REQUIRED WORK:
The expected response is the complete listing below, restated exactly, with its pictures omitted.

RECORDS PROVIDED:
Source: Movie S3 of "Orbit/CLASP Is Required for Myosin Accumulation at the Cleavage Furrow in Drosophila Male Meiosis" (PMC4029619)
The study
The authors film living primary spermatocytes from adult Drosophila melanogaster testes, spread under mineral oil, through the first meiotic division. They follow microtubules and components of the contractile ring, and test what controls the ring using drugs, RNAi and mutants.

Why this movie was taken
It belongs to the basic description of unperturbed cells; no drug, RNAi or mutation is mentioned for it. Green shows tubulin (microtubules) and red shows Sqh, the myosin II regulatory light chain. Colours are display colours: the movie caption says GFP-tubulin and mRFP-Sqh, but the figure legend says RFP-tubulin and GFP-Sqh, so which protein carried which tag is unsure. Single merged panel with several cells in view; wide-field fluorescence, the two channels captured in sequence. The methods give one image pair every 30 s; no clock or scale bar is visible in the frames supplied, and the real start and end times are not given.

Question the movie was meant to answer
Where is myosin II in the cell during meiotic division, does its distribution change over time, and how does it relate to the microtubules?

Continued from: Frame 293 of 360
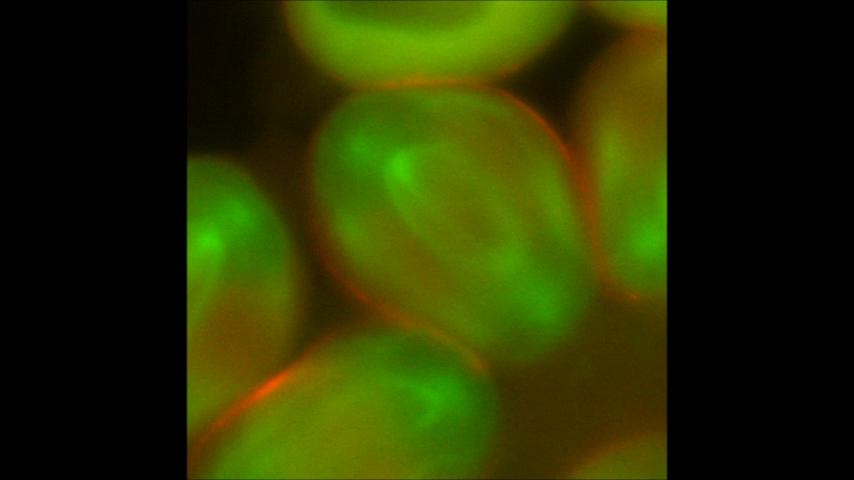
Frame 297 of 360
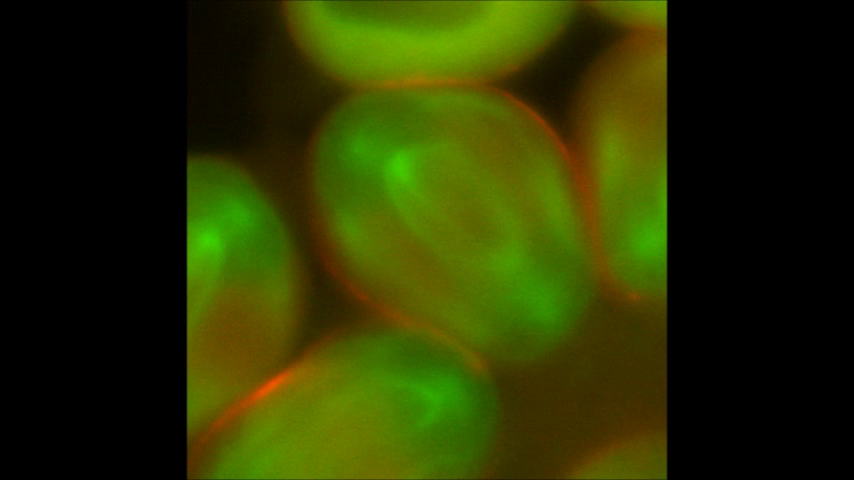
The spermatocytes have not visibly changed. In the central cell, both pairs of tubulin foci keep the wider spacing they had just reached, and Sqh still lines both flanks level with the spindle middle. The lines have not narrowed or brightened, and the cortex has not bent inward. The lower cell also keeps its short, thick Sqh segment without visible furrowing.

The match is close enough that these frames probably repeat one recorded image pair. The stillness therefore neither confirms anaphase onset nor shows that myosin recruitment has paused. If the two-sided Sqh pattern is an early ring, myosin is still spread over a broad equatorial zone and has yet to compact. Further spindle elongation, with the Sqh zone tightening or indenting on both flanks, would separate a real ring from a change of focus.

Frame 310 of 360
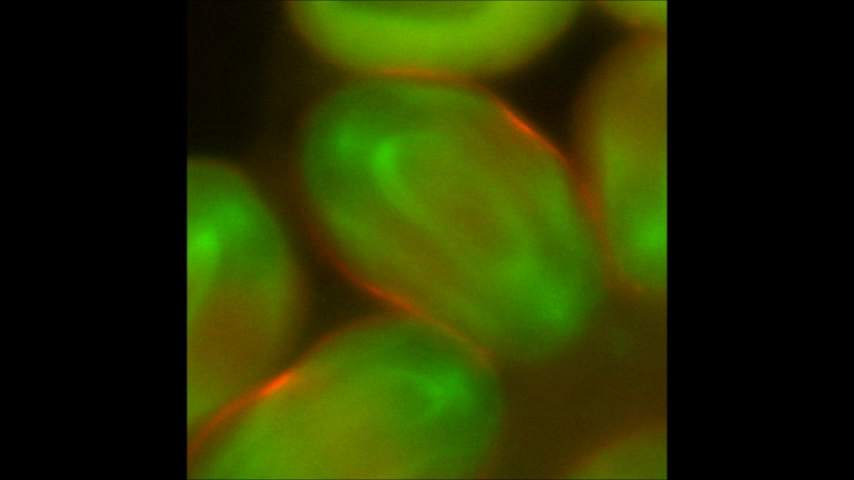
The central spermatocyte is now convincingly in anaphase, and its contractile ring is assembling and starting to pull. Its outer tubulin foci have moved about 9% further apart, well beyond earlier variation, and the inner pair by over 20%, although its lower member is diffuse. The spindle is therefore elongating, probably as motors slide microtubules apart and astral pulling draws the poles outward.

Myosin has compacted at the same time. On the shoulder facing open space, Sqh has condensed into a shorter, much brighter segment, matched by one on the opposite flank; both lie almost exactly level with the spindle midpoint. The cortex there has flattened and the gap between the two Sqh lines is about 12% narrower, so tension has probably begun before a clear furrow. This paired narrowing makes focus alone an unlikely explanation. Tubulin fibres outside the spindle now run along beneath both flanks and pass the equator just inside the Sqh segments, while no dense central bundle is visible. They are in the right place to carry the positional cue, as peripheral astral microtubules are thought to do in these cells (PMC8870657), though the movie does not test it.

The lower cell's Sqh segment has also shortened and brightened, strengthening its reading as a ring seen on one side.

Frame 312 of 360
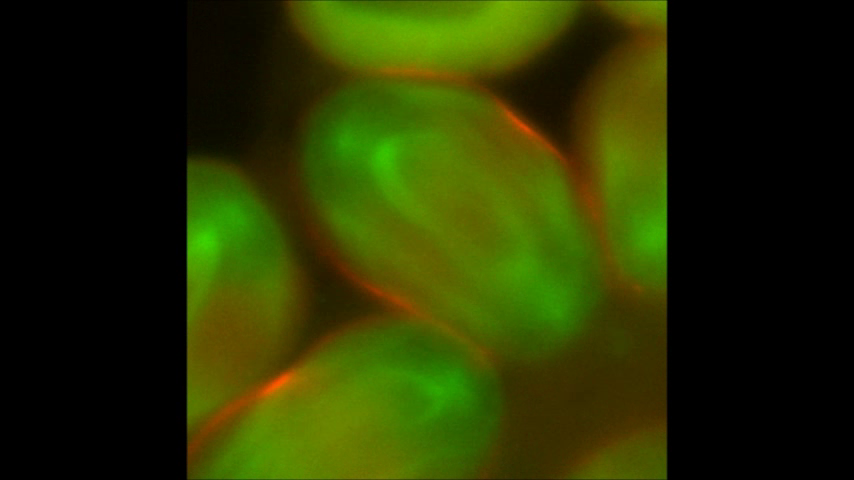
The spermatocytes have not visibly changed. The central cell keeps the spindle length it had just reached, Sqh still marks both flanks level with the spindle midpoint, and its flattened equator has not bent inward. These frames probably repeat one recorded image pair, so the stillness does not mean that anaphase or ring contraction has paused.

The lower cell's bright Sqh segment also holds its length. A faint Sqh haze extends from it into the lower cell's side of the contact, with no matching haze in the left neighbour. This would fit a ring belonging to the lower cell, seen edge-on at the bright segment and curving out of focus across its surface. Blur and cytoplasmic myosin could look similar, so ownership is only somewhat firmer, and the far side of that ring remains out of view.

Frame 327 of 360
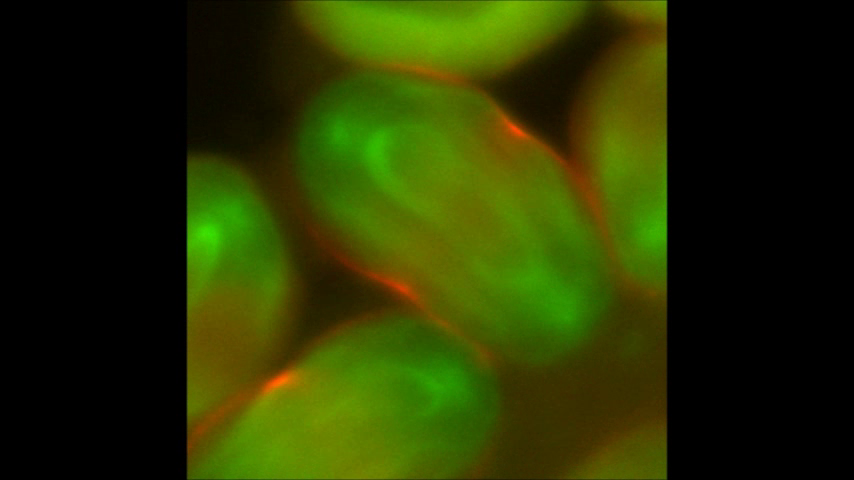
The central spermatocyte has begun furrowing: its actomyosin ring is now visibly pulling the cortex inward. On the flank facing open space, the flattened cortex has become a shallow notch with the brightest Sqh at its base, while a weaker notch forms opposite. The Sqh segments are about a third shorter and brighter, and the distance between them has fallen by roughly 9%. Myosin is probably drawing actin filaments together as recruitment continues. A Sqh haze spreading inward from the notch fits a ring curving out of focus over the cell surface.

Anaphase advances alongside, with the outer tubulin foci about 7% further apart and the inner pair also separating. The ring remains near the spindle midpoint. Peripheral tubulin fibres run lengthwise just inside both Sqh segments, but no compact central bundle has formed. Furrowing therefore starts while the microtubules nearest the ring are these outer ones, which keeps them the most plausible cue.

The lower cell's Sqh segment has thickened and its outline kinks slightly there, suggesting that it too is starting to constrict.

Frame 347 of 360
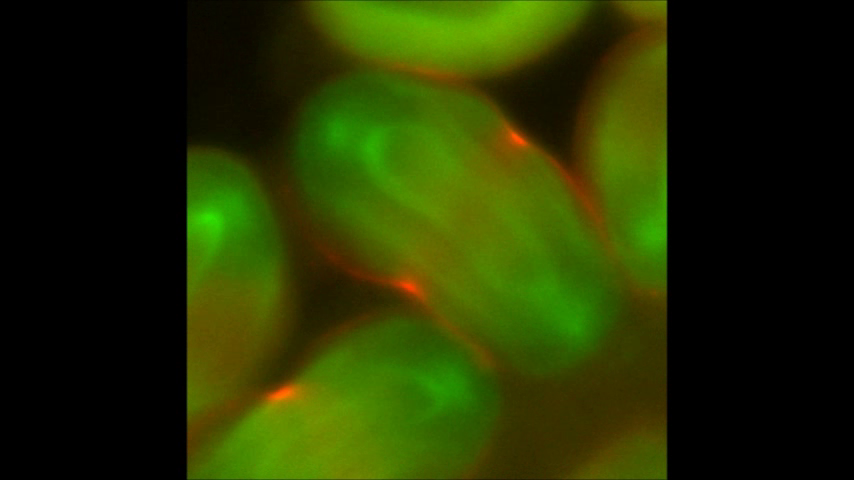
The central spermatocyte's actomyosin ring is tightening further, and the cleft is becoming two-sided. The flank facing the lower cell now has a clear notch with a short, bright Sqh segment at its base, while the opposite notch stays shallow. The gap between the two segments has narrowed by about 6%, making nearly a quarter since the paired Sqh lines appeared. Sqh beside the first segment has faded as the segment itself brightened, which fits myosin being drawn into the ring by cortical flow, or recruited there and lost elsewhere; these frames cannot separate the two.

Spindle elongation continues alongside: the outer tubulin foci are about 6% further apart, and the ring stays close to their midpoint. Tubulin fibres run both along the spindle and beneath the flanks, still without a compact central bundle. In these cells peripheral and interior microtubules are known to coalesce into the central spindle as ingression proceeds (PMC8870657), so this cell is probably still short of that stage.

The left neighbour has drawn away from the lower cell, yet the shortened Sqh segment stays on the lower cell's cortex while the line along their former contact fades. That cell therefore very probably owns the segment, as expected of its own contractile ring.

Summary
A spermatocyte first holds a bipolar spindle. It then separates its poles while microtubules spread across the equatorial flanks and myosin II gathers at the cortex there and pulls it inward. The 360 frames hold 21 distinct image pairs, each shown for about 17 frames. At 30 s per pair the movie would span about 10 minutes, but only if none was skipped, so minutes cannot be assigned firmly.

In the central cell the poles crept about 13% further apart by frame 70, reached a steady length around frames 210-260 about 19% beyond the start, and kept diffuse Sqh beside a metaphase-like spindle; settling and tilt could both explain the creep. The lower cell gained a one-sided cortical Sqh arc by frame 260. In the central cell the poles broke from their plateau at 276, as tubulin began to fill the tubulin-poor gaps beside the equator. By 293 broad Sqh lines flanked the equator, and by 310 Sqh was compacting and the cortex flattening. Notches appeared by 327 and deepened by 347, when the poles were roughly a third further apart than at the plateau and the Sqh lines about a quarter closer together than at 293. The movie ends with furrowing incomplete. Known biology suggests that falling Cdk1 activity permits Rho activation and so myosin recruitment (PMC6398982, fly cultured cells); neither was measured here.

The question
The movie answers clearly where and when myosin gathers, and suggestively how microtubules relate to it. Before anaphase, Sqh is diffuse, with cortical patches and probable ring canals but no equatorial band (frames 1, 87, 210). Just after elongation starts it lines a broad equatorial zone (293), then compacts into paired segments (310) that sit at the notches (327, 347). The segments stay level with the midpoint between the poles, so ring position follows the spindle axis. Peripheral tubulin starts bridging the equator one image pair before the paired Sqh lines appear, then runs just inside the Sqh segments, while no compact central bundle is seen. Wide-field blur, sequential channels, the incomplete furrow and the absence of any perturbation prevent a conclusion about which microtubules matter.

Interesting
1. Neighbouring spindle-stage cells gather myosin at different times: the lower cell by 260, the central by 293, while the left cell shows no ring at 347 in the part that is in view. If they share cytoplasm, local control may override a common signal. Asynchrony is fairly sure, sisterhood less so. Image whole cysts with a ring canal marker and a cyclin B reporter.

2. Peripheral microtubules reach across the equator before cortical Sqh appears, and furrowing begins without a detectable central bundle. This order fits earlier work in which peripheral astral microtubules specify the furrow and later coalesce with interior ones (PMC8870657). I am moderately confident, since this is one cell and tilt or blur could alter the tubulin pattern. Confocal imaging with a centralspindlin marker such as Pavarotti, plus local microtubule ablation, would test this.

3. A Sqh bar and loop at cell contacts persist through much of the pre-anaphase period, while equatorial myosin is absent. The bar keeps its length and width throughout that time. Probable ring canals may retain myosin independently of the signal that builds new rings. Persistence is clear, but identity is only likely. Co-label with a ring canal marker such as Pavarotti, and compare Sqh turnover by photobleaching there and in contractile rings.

WRITTEN ANSWER:
Source: Movie S3 of "Orbit/CLASP Is Required for Myosin Accumulation at the Cleavage Furrow in Drosophila Male Meiosis" (PMC4029619)
The study
The authors film living primary spermatocytes from adult Drosophila melanogaster testes, spread under mineral oil, through the first meiotic division. They follow microtubules and components of the contractile ring, and test what controls the ring using drugs, RNAi and mutants.

Why this movie was taken
It belongs to the basic description of unperturbed cells; no drug, RNAi or mutation is mentioned for it. Green shows tubulin (microtubules) and red shows Sqh, the myosin II regulatory light chain. Colours are display colours: the movie caption says GFP-tubulin and mRFP-Sqh, but the figure legend says RFP-tubulin and GFP-Sqh, so which protein carried which tag is unsure. Single merged panel with several cells in view; wide-field fluorescence, the two channels captured in sequence. The methods give one image pair every 30 s; no clock or scale bar is visible in the frames supplied, and the real start and end times are not given.

Question the movie was meant to answer
Where is myosin II in the cell during meiotic division, does its distribution change over time, and how does it relate to the microtubules?

Continued from: Frame 293 of 360
Frame 297 of 360
The spermatocytes have not visibly changed. In the central cell, both pairs of tubulin foci keep the wider spacing they had just reached, and Sqh still lines both flanks level with the spindle middle. The lines have not narrowed or brightened, and the cortex has not bent inward. The lower cell also keeps its short, thick Sqh segment without visible furrowing.

The match is close enough that these frames probably repeat one recorded image pair. The stillness therefore neither confirms anaphase onset nor shows that myosin recruitment has paused. If the two-sided Sqh pattern is an early ring, myosin is still spread over a broad equatorial zone and has yet to compact. Further spindle elongation, with the Sqh zone tightening or indenting on both flanks, would separate a real ring from a change of focus.

Frame 310 of 360
The central spermatocyte is now convincingly in anaphase, and its contractile ring is assembling and starting to pull. Its outer tubulin foci have moved about 9% further apart, well beyond earlier variation, and the inner pair by over 20%, although its lower member is diffuse. The spindle is therefore elongating, probably as motors slide microtubules apart and astral pulling draws the poles outward.

Myosin has compacted at the same time. On the shoulder facing open space, Sqh has condensed into a shorter, much brighter segment, matched by one on the opposite flank; both lie almost exactly level with the spindle midpoint. The cortex there has flattened and the gap between the two Sqh lines is about 12% narrower, so tension has probably begun before a clear furrow. This paired narrowing makes focus alone an unlikely explanation. Tubulin fibres outside the spindle now run along beneath both flanks and pass the equator just inside the Sqh segments, while no dense central bundle is visible. They are in the right place to carry the positional cue, as peripheral astral microtubules are thought to do in these cells (PMC8870657), though the movie does not test it.

The lower cell's Sqh segment has also shortened and brightened, strengthening its reading as a ring seen on one side.

Frame 312 of 360
The spermatocytes have not visibly changed. The central cell keeps the spindle length it had just reached, Sqh still marks both flanks level with the spindle midpoint, and its flattened equator has not bent inward. These frames probably repeat one recorded image pair, so the stillness does not mean that anaphase or ring contraction has paused.

The lower cell's bright Sqh segment also holds its length. A faint Sqh haze extends from it into the lower cell's side of the contact, with no matching haze in the left neighbour. This would fit a ring belonging to the lower cell, seen edge-on at the bright segment and curving out of focus across its surface. Blur and cytoplasmic myosin could look similar, so ownership is only somewhat firmer, and the far side of that ring remains out of view.

Frame 327 of 360
The central spermatocyte has begun furrowing: its actomyosin ring is now visibly pulling the cortex inward. On the flank facing open space, the flattened cortex has become a shallow notch with the brightest Sqh at its base, while a weaker notch forms opposite. The Sqh segments are about a third shorter and brighter, and the distance between them has fallen by roughly 9%. Myosin is probably drawing actin filaments together as recruitment continues. A Sqh haze spreading inward from the notch fits a ring curving out of focus over the cell surface.

Anaphase advances alongside, with the outer tubulin foci about 7% further apart and the inner pair also separating. The ring remains near the spindle midpoint. Peripheral tubulin fibres run lengthwise just inside both Sqh segments, but no compact central bundle has formed. Furrowing therefore starts while the microtubules nearest the ring are these outer ones, which keeps them the most plausible cue.

The lower cell's Sqh segment has thickened and its outline kinks slightly there, suggesting that it too is starting to constrict.

Frame 347 of 360
The central spermatocyte's actomyosin ring is tightening further, and the cleft is becoming two-sided. The flank facing the lower cell now has a clear notch with a short, bright Sqh segment at its base, while the opposite notch stays shallow. The gap between the two segments has narrowed by about 6%, making nearly a quarter since the paired Sqh lines appeared. Sqh beside the first segment has faded as the segment itself brightened, which fits myosin being drawn into the ring by cortical flow, or recruited there and lost elsewhere; these frames cannot separate the two.

Spindle elongation continues alongside: the outer tubulin foci are about 6% further apart, and the ring stays close to their midpoint. Tubulin fibres run both along the spindle and beneath the flanks, still without a compact central bundle. In these cells peripheral and interior microtubules are known to coalesce into the central spindle as ingression proceeds (PMC8870657), so this cell is probably still short of that stage.

The left neighbour has drawn away from the lower cell, yet the shortened Sqh segment stays on the lower cell's cortex while the line along their former contact fades. That cell therefore very probably owns the segment, as expected of its own contractile ring.

Summary
A spermatocyte first holds a bipolar spindle. It then separates its poles while microtubules spread across the equatorial flanks and myosin II gathers at the cortex there and pulls it inward. The 360 frames hold 21 distinct image pairs, each shown for about 17 frames. At 30 s per pair the movie would span about 10 minutes, but only if none was skipped, so minutes cannot be assigned firmly.

In the central cell the poles crept about 13% further apart by frame 70, reached a steady length around frames 210-260 about 19% beyond the start, and kept diffuse Sqh beside a metaphase-like spindle; settling and tilt could both explain the creep. The lower cell gained a one-sided cortical Sqh arc by frame 260. In the central cell the poles broke from their plateau at 276, as tubulin began to fill the tubulin-poor gaps beside the equator. By 293 broad Sqh lines flanked the equator, and by 310 Sqh was compacting and the cortex flattening. Notches appeared by 327 and deepened by 347, when the poles were roughly a third further apart than at the plateau and the Sqh lines about a quarter closer together than at 293. The movie ends with furrowing incomplete. Known biology suggests that falling Cdk1 activity permits Rho activation and so myosin recruitment (PMC6398982, fly cultured cells); neither was measured here.

The question
The movie answers clearly where and when myosin gathers, and suggestively how microtubules relate to it. Before anaphase, Sqh is diffuse, with cortical patches and probable ring canals but no equatorial band (frames 1, 87, 210). Just after elongation starts it lines a broad equatorial zone (293), then compacts into paired segments (310) that sit at the notches (327, 347). The segments stay level with the midpoint between the poles, so ring position follows the spindle axis. Peripheral tubulin starts bridging the equator one image pair before the paired Sqh lines appear, then runs just inside the Sqh segments, while no compact central bundle is seen. Wide-field blur, sequential channels, the incomplete furrow and the absence of any perturbation prevent a conclusion about which microtubules matter.

Interesting
1. Neighbouring spindle-stage cells gather myosin at different times: the lower cell by 260, the central by 293, while the left cell shows no ring at 347 in the part that is in view. If they share cytoplasm, local control may override a common signal. Asynchrony is fairly sure, sisterhood less so. Image whole cysts with a ring canal marker and a cyclin B reporter.

2. Peripheral microtubules reach across the equator before cortical Sqh appears, and furrowing begins without a detectable central bundle. This order fits earlier work in which peripheral astral microtubules specify the furrow and later coalesce with interior ones (PMC8870657). I am moderately confident, since this is one cell and tilt or blur could alter the tubulin pattern. Confocal imaging with a centralspindlin marker such as Pavarotti, plus local microtubule ablation, would test this.

3. A Sqh bar and loop at cell contacts persist through much of the pre-anaphase period, while equatorial myosin is absent. The bar keeps its length and width throughout that time. Probable ring canals may retain myosin independently of the signal that builds new rings. Persistence is clear, but identity is only likely. Co-label with a ring canal marker such as Pavarotti, and compare Sqh turnover by photobleaching there and in contractile rings.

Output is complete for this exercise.